At the foundations of contemporary mathematical logic lies Tarski's model-theoretic definition of logical consequence. Underlying this definition is a division of all expressions of a language into logical and extra-logical. Drawing such a distinction by mere enumeration, as is common in familiar logical languages, means proceeding on an arbitrary basis. To fully secure logical consequence against skeptical attacks it is necessary to devise a criterion of logicality, a mathematically precise and philosophically informative set of principles to demarcate the class of logical constants.

At the center of this thesis is the development of a combined criterion of logicality - involving both model- and proof-theoretic elements. From the semantic tradition it adopts the idea that logic must be formal and that to exhibit this property logical notions must display a high degree of invariance. From the proof-theoretic tradition it takes up the insight that logical expressions must be categorical, in the sense of being uniquely determined by their inferential roles. Together, these conditions delineate a robust core of logical expressions extending the class of standard operators of the first-order predicate calculus. We explore the consequences of the criterion and develop a theory of the notion of Carnap-categoricity, the unique determinability of formal notions.

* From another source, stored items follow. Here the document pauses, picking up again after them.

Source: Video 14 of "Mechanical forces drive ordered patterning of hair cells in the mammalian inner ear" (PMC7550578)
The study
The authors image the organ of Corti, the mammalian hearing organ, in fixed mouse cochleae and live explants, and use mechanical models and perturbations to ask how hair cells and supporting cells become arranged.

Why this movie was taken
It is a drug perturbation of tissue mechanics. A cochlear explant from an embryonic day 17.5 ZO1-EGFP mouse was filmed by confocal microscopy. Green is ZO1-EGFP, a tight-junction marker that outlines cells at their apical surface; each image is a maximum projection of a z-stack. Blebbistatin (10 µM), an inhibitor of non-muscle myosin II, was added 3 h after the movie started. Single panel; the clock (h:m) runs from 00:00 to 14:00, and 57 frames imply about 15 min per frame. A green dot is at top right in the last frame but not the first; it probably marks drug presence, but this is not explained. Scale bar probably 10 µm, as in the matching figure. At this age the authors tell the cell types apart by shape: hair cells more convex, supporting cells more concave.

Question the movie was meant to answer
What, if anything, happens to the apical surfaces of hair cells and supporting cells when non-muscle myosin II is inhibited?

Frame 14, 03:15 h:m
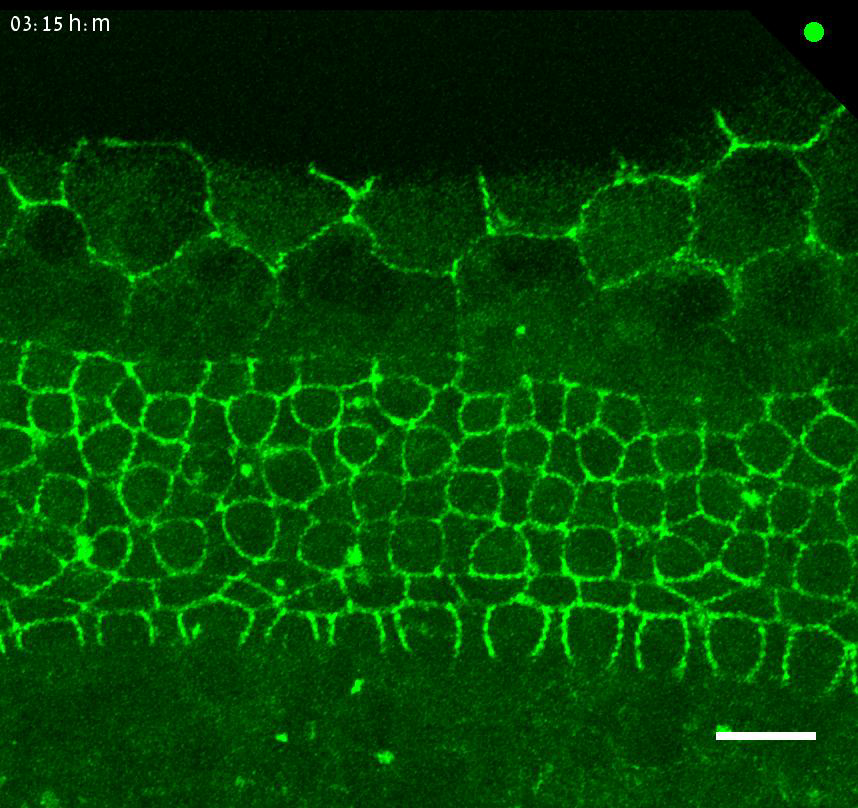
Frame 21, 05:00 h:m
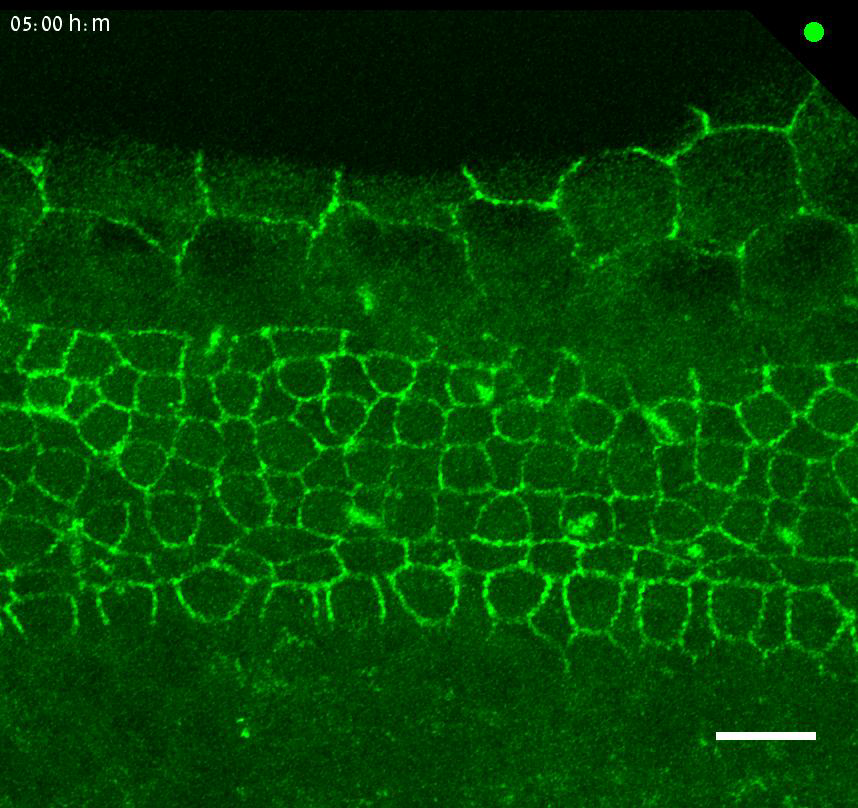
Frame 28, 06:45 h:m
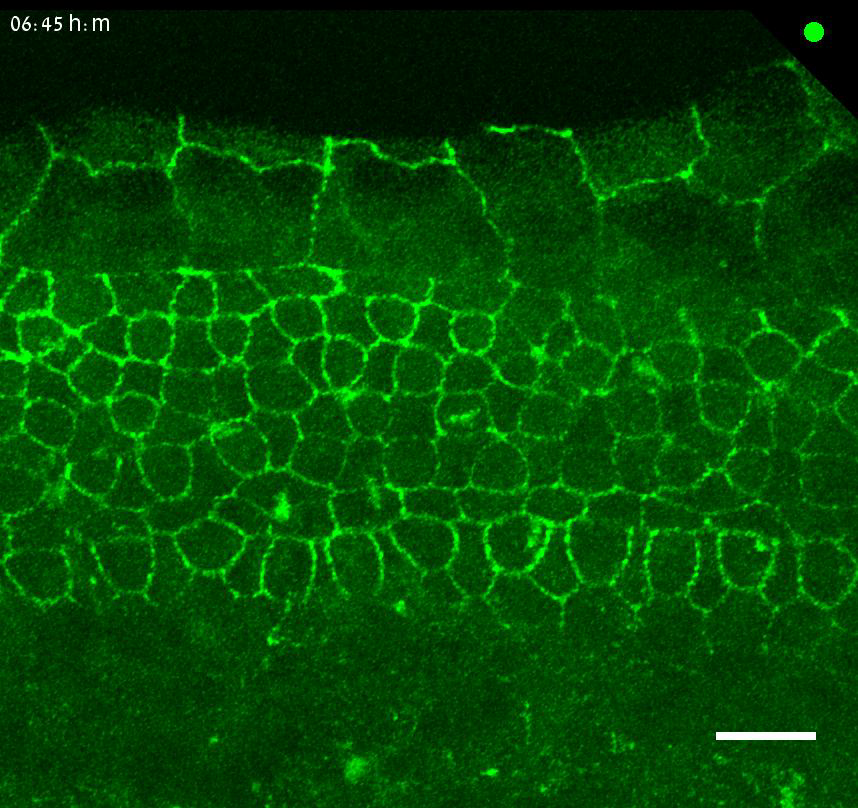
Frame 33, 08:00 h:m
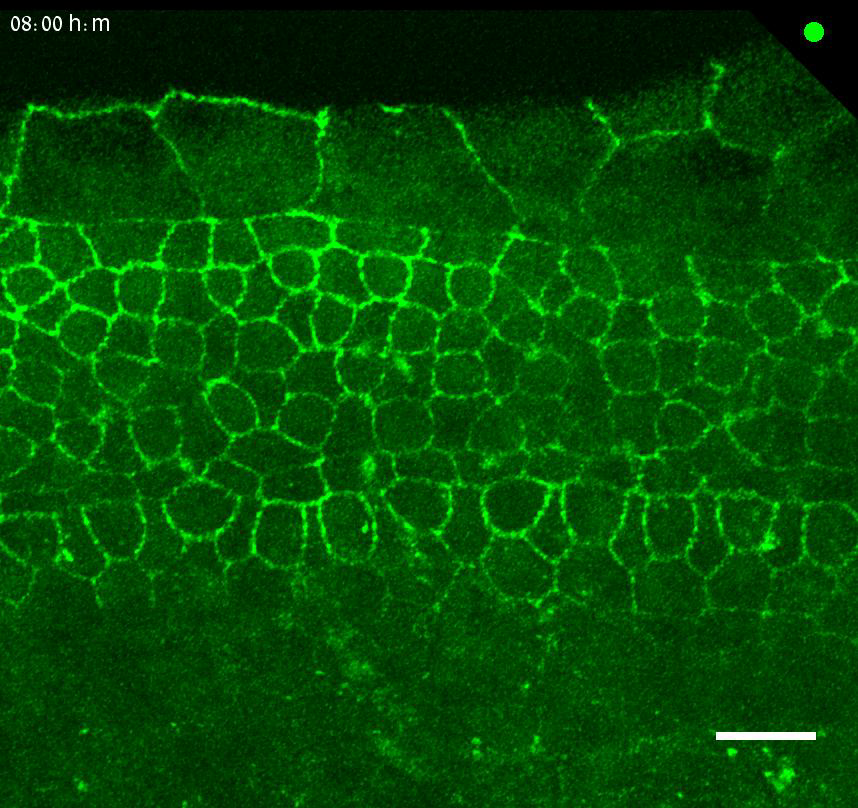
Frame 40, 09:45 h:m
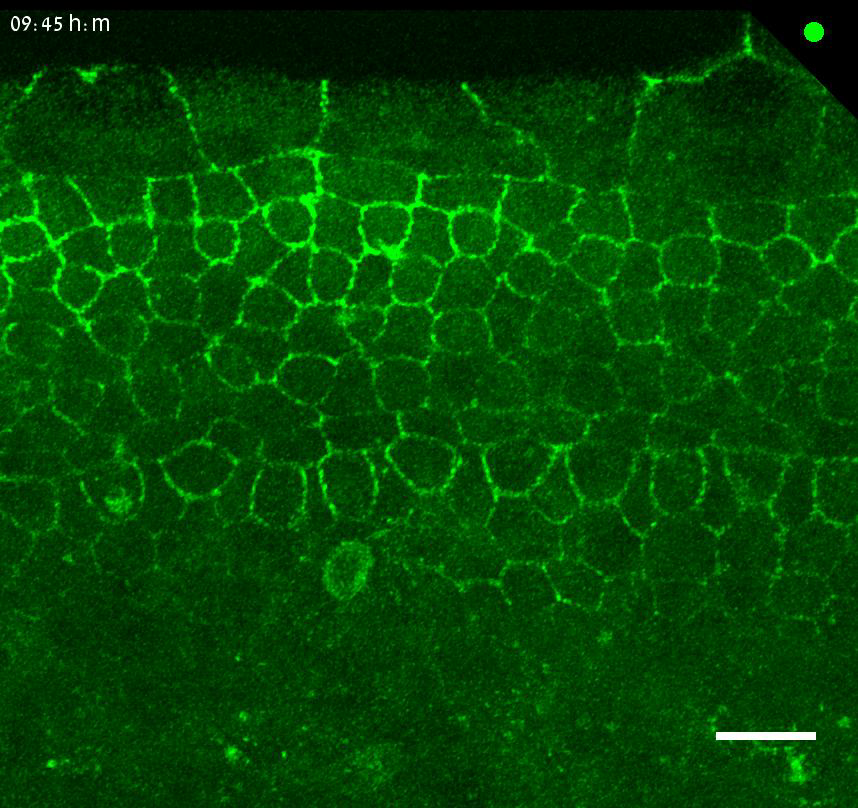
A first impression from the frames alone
Supporting cells expand for hours before hair cells shrink, and neither change levels off. Seen: supporting cells in a followed patch broaden from about 06:45 while hair cell area holds. Clear hair cell shrinkage appears only between about 09:15 and 14:00, and the hair cell share is still falling at the end (about 35% to 31% in the last 45 min). Known: loss of myosin II tension at a junction usually shows mechanically within minutes to tens of minutes. Inference: a change this slow and two-phased is hard to explain by elastic relaxation alone. Supporting cells may slowly add or flatten apical surface once restraint is lost, with hair cells then rounding or being squeezed in a second step. The late step could also be phototoxicity, since blue light can inactivate blebbistatin and make it toxic, and ZO1-EGFP is normally excited with blue light.

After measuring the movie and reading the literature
Supporting cells spread while many hair cells shrink
In one developing mouse hearing-organ explant, the space taken by supporting cells more than doubled over the 11 hours after a myosin II blocker was added, while hair cells stopped growing early and 20 of the 32 followed ended more than a tenth smaller.

What cannot be tested comes first. There is one drug movie and no vehicle, the tissue was re-positioned as drug was added, and no supporting cell (SC) was outlined singly. SC area here is what remains of a patch after subtracting tracked hair cells (HCs). Myosin II loss as the cause, and any mechanism, are inferred.

The core of the observation is seen. SC area per HC rises from 17.5 to 39.8 um2, while mean HC area stays near 20 um2 to about 09:30 and ends at 17. At the end 20 of 32 HCs are more than 10% smaller, 5 of 32 larger and 7 little changed. HC share falls from 0.54 to 0.29. Blur and dimming do not reproduce this, and de-tilting would not shrink HCs equally in both directions while the patch widens about 40% radially. The steepest HC loss, after 12:45, coincides with signal recovery and may be partly focal.

The timing in the report needs correcting. SC slope rises almost threefold in the first hours, with a fitted break at 04:15, not 06:45. HCs had been growing; growth stopped, and by 05:00-05:30 10 of 32 were more than 10% smaller and none larger. In untreated Movie 2 HCs and SCs grow in proportion for 9.75 h.

Several measurements pull the other way. The best single break in the HC series is 09:30; HCs regain slightly at 06:00-08:30, partly through one bad contour (cell 10); 7 of 32 are larger at 09:00-09:30. A quadratic fits as well as a break, so two phases are neither required nor excluded. Untreated Movie 5, only three HC equivalents, loses a little HC share. HC rows differ: after 09:15, 8 of 10 medial, 4 of 12 middle and 4 of 9 lateral cells lose more than 10%, but I ran no test of this, and the lateral row also dips early.

The likeliest account is gradual SC spreading with early arrest of HC growth and uneven HC loss (0.6). Slowness does not prove surface addition, since drag or slow drug action would do. Late phototoxicity stays open: 488 nm excitation, and blebbistatin photoconverts below 500 nm.

The paper already reports the relative SC increase, and Fig 5d shows the slow ratio decline from the first post-drug point over three experiments, with steps that shrink by 12 h. Its simulation plateaus. What remains is a one-explant decomposition of a published ratio, of modest interest.

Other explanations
(a) Two separate phases, SC spreading then HC shrinkage. FOR: mean HC flat at 05:00-09:30 then falling; best single break 09:30. AGAINST: a quadratic fits as well; 10 of 32 HCs are already >10% smaller at 05:00-05:30; part of the later plateau is the cell 10 error. 0.15.
(b) Late photo- or cytotoxicity. FOR: 488 nm excitation; light below 500 nm photoconverts blebbistatin with ROS, and it is cytotoxic in long dark exposure (PMC4886532); bright round bodies in supplied frames 09:30-12:15. AGAINST: the mean of 4 IHCs rises (28.8 to 33.8 um2) and junction outlines are continuous at 14:00. Neither tests viability. 0.3 that it contributes to the late fall.
(c) Explant spreading, ageing, or the handling at 03:00. FOR: HC and SC areas grow in untreated Movies 2 and 5; Movie 5 share dips; the published control ratio drops at 12 h. AGAINST: Movie 2 share is flat for 9.75 h; the published controls show no comparable steady fall. 0.15 as main cause of the share change.
(d) Focus or segmentation as the main cause. AGAINST: blur, dimming and aspect checks. 0.1; more likely as a partial contributor after 12:45.
(e) Elastic relaxation within minutes. AGAINST: 11 h of change. But slow drug action or viscous drag would also be slow, so apical surface addition is not shown.

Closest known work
Nearest: PMC7550578 (opened, the source): same experiment, same slow ratio decline over n = 3. Left as new: splitting the ratio into HC and SC area, the early stop of HC growth, the uneven HC response, the radial widening and hours 12-14, all in one explant. PMC12133660 (opened): 10 uM blebbistatin softens bullfrog hair bundles within 60 min, reversibly; its abstract says NM2 and MLCK regulate the shape of HC apical surfaces in rodents; no SC/HC area course in the passages read. PMC4886532 (opened): blebbistatin photo- and cytotoxicity, not inner ear. PMC7025583, PMC9114303, PMC4400594: search abstracts only. From memory, untested: Ebrahim et al. 2013 on NMII belts in organ of Corti with blebbistatin enlarging apical perimeters; search 35 did not return it, so novelty of the SC part is doubtful.

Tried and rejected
Watershed over-segmented dim frames, replaced by contour tracking. First backward tracking used a wrong 13-to-14 shift, redone. Cells 6, 14, 24, 34 and IHC 35 left out (doubtful, edge or lost); 19, 30, 31 masked in dim frames. Cell 10's bad contours were noticed too late to re-run; their effect is estimated, not recomputed. Rejected: SC onset at 06:45; a needed two-step HC model; de-tilting; my earlier claim that the lateral row hardly changes until the end (it dips about 10% by 05:00). Movie 1 could not be viewed; Movie 5 lost its patch edge after frame 15.

The very possibility of a combined criterion of the kind pursued here is threatened by a set of underdetermination phenomena, collectively referred to as Carnap's Problem. The thesis presents a comprehensive and systematic examination of the issues pertaining to the underdetermination of the semantics of logical expressions by their syntax and explores the extent and degree of the underdetermination of generalised quantifiers by their inferential roles.

Carnap's problem has a profound impact on adequate formulations of a proper notion of unique determinability of meaning by inference. Due to the failure of the most natural and naive way of understanding what it means for (model-theoretic) meaning to be uniquely determined by inference we develop and defend a new notion of what it means for meaning to be uniquely determined in such a setting and draw out its consequences.